Он проводил взглядом пленников, поднимавшихся по склону; они вскоре исчезли из виду. С горечью он прошептал:
«Hoc Passionis tempore, Piis adauge gratiam22… Господи! Не посылай им испытаний сверх меры! Они не выдержат новых мучений. До сих пор у них хватало терпения. Терпели всё — непосильные подати, тяжкий труд, нищенскую полуголодную жизнь. Так неужели Ты пошлешь им еще новые испытания?»
Старик-самурай поднес ко рту сосуд с водой и сделал несколько мелких глотков, запрокинув голову, как пьющая курица.
— Я не раз беседовал с разными падре, — сказал он совсем другим, даже каким-то заискивающим тоном. — Вы понимаете по-японски?
Легкое облачко ненадолго скрыло солнце, в лощине потемнело, среди травы громко застрекотали молчавшие до сих пор цикады.

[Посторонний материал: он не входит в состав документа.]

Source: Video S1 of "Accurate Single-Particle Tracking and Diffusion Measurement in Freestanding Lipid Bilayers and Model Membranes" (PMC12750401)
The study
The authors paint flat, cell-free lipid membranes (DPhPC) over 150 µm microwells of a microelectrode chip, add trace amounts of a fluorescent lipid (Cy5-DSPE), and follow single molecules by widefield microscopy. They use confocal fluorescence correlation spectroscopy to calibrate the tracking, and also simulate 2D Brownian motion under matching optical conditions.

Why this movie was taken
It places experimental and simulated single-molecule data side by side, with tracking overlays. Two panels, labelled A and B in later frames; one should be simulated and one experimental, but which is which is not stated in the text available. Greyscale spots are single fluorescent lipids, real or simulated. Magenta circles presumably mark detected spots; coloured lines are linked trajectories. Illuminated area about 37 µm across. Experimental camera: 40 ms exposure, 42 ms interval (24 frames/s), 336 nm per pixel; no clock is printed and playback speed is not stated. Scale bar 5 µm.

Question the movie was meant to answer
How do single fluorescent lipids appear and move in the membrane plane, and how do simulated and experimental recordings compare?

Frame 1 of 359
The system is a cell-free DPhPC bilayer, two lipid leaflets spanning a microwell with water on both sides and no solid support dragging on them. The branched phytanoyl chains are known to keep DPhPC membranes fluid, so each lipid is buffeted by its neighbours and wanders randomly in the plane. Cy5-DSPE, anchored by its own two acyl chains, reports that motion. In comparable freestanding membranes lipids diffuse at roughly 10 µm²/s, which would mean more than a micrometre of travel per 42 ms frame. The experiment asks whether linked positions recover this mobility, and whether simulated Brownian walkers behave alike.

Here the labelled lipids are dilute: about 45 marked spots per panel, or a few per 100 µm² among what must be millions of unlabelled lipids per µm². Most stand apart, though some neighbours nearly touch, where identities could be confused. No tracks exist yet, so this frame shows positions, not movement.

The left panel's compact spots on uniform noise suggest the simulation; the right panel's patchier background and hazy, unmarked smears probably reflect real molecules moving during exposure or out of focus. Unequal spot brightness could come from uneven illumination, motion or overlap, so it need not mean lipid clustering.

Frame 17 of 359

— Мужичье — дураки. Но их жизнь или смерть, падре, целиком зависят от вас. — Родригес не очень понимал, куда клонит хитрый старик, но было понятно, что он старается заманить его в западню. — Простолюдины не способны думать своей головой. Толку от них все равно не добьешься. Но если вы скажете одно маленькое словечко…

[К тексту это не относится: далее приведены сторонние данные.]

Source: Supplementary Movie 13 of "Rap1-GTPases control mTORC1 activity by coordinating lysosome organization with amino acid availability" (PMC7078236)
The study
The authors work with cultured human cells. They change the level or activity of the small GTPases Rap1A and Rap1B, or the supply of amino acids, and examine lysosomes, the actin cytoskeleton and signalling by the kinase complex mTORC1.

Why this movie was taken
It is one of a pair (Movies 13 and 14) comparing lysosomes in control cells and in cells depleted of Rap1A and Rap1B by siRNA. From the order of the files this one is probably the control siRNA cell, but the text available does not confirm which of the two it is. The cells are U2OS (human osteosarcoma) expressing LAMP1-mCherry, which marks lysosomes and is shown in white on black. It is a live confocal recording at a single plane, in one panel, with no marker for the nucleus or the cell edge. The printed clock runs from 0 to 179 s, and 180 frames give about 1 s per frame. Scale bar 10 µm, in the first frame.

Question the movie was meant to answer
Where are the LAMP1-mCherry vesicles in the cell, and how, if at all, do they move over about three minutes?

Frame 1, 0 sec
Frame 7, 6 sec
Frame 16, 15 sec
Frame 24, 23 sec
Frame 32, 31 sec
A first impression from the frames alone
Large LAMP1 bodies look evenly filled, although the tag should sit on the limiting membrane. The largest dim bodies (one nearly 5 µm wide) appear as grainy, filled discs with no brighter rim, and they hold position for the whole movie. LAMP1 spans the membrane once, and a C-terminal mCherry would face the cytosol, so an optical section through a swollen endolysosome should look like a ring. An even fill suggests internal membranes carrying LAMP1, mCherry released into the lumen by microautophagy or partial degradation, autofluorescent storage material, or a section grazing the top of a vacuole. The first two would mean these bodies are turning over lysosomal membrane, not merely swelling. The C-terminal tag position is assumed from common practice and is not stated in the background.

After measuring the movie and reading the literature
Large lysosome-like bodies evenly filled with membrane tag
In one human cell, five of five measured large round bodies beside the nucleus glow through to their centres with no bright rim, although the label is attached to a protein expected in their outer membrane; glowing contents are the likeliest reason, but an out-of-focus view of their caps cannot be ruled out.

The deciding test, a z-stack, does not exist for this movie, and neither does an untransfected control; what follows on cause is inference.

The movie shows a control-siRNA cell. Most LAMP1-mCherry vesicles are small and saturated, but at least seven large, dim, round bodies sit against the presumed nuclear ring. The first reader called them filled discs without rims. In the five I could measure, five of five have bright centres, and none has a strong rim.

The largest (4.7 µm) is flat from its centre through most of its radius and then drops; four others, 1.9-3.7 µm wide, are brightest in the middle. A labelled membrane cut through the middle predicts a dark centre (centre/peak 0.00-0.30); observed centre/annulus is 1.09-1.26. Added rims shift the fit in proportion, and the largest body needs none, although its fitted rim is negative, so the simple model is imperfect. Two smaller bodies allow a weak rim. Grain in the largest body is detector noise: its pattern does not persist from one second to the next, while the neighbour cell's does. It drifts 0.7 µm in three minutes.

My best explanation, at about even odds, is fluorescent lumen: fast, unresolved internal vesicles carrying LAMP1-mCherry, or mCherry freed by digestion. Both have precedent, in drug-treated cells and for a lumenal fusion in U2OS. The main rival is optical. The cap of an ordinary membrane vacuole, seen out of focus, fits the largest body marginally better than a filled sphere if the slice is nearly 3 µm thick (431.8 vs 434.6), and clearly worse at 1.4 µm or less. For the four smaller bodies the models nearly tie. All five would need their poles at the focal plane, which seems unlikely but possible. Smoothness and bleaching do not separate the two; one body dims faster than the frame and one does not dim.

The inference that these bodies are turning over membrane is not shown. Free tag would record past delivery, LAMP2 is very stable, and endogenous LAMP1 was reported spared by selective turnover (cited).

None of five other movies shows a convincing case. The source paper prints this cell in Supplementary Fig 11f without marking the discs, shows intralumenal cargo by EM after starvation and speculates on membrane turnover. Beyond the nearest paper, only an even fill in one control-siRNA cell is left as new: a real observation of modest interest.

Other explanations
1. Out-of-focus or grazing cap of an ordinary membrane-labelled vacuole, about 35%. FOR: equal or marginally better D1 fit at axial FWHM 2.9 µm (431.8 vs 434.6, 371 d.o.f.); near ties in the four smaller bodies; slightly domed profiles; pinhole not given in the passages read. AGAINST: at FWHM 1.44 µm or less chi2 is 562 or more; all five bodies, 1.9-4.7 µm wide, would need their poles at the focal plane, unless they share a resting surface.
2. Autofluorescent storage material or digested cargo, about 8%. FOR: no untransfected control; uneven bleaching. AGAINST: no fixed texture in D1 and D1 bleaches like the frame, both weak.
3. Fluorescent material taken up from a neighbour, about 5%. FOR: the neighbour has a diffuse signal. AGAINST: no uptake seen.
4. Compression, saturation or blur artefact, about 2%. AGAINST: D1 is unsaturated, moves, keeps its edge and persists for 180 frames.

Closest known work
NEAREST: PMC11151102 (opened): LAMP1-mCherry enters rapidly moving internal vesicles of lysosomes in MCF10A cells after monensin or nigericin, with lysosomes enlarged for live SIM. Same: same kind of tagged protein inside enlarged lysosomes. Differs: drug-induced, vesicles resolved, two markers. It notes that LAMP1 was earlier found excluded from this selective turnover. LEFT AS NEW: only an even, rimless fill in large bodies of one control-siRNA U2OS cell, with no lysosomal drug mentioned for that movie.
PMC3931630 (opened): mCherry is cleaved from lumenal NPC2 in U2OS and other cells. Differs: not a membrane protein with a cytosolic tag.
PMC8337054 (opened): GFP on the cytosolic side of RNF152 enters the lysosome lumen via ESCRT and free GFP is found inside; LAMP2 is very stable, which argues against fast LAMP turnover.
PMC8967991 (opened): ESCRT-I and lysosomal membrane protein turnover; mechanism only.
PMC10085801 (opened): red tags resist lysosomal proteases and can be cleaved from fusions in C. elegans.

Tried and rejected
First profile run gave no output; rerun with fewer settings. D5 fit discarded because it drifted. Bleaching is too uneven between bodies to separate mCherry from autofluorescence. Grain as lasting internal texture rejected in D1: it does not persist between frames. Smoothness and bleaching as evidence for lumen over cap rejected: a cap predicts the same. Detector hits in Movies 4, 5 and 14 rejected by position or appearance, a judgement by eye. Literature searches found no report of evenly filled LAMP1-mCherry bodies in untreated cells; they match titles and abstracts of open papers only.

— Какое словечко? Что я должен сказать?
— «Отрекаюсь»… — Старик с треском захлопнул веер и усмехнулся. — «Отрекаюсь», вот что…

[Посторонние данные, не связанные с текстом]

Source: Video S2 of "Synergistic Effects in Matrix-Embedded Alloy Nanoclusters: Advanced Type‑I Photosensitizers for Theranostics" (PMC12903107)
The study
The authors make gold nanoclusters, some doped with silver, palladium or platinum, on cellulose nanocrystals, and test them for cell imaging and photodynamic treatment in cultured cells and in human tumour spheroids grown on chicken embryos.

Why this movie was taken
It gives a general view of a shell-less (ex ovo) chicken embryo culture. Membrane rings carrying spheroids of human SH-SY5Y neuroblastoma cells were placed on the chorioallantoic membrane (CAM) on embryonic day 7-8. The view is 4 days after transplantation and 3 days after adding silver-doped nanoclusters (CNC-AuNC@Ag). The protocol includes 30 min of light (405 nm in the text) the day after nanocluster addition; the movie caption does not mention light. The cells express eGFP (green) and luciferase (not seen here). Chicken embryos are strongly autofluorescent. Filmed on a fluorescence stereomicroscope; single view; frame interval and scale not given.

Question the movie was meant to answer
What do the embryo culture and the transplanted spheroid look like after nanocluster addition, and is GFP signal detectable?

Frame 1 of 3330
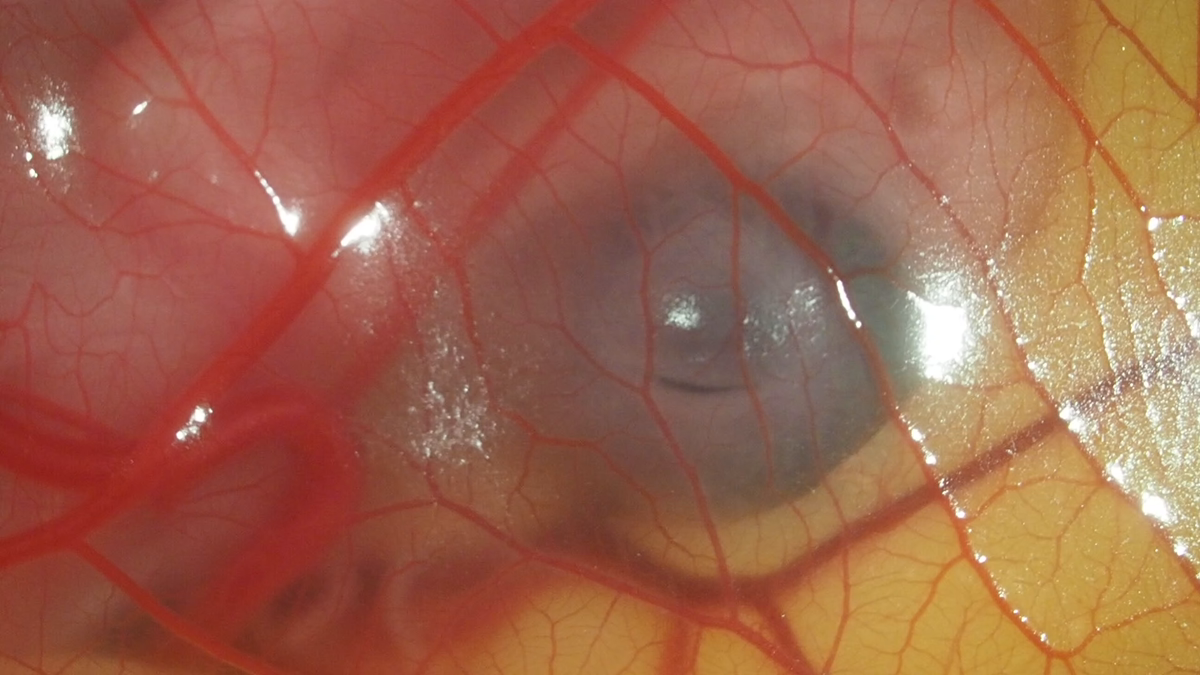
The embryo, now at about embryonic day 11-12, lives without its shell on its yolk and breathes through the chorioallantoic membrane (CAM), the fused chorion and allantois spread above it. Its heart pumps oxygen-poor blood through allantoic arteries into a dense capillary bed just under the CAM surface, where gas is exchanged with the air, and veins return the oxygenated blood. Yolk-sac vessels separately carry nutrients from the yolk.

Here the CAM appears well perfused: sharp, blood-filled trunks divide into ever finer branches, with no obvious haemorrhage or vessel loss in this area. Beneath it lies the embryo's pink body and a large, dark eye, its tone coming mainly from melanin in the retinal pigment epithelium. The broad, darker vessel crossing the yolk beneath the CAM network is probably a yolk-sac vessel, dark from less oxygenated blood, its depth, or both. A single frame cannot show flow or heartbeat.

The experiment uses this immature, graft-tolerant host to support human neuroblastoma spheroids, whose eGFP would report cells still holding the protein after nanocluster exposure. Neither ring nor spheroid is in view under this white light, so the frame shows the host's condition but nothing yet about the tumour or treatment.

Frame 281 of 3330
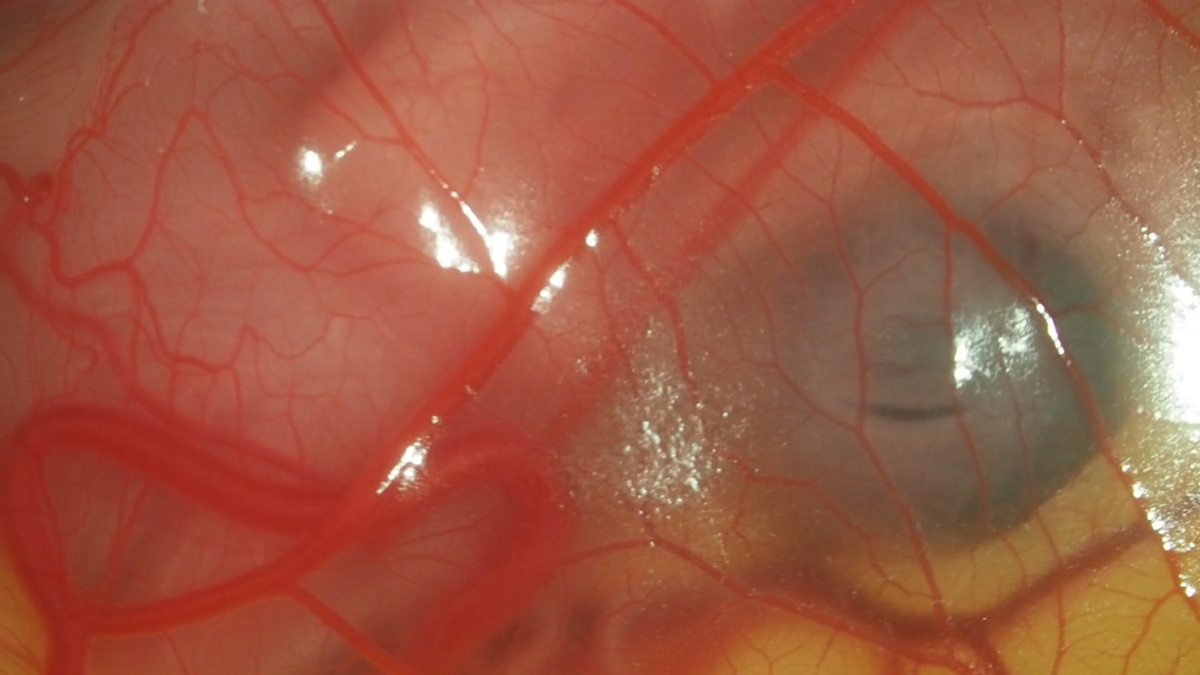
The embryo moves beneath its CAM during this interval: a dark slit over the eye widens and narrows several times, near frames 25-60, 80-95, 175-200 and 230-280. Its upper edge rises by up to about 7% of the eye's width while its lower edge, the eye and the CAM vessels above stay in register, and the first two episodes come while the view is still. This is probably a lid or nictitating-membrane edge, or the eyeball itself, shifting to expose more of the pigmented eye; changing glare alone would not move only one edge. Chick embryos older than about day 10 are active enough to be cooled against motion in eye imaging [PMC5453995]. The nanocluster-free embryo of Video S1 has a similar dark slit, so the structure is normal and not a treatment effect.

Later the CAM branches, eye and deeper yolk vessel shift together, so that displacement is the view being moved and not swimming or kicking. The CAM trunks keep their calibre with no new bleeding, which fits continued perfusion, although flow cannot be resolved.

The newly exposed area shows thick looping trunks, probably allantoic vessels with slack that tolerates embryo movement, and a winding vessel ending near a dark red knot. Winding can come from growth, membrane tension or remodelling, so without a ring or spheroid in view it cannot be called a tumour or nanocluster response.

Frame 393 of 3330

— А если я откажусь? — со спокойной улыбкой сказал священник. — Тогда вы меня убьете?
— О нет, нет! — Самурай грустно вздохнул. — Ни за что! Тогда эти олухи стали бы упорствовать еще больше. Мы уже допускали подобные ошибки — и в Нагасаки, и в Омуре. Христиане — народ упрямый.
Старик тяжело вздохнул, но было понятно, что все это — сплошное притворство. Родригес испытывал даже своеобразное удовольствие, поддразнивая эту маленькую обезьяну.
— Как истинный падре, вы должны проявить милосердие к этим крестьянам,..
Родригес невольно улыбнулся. Какая наивная, детская логика! Неужели он надеется этим чего-то добиться?.. Увы, Родригес совсем не учел, что его собеседник столь же по-детски впадает в ярость, потерпев поражение в споре.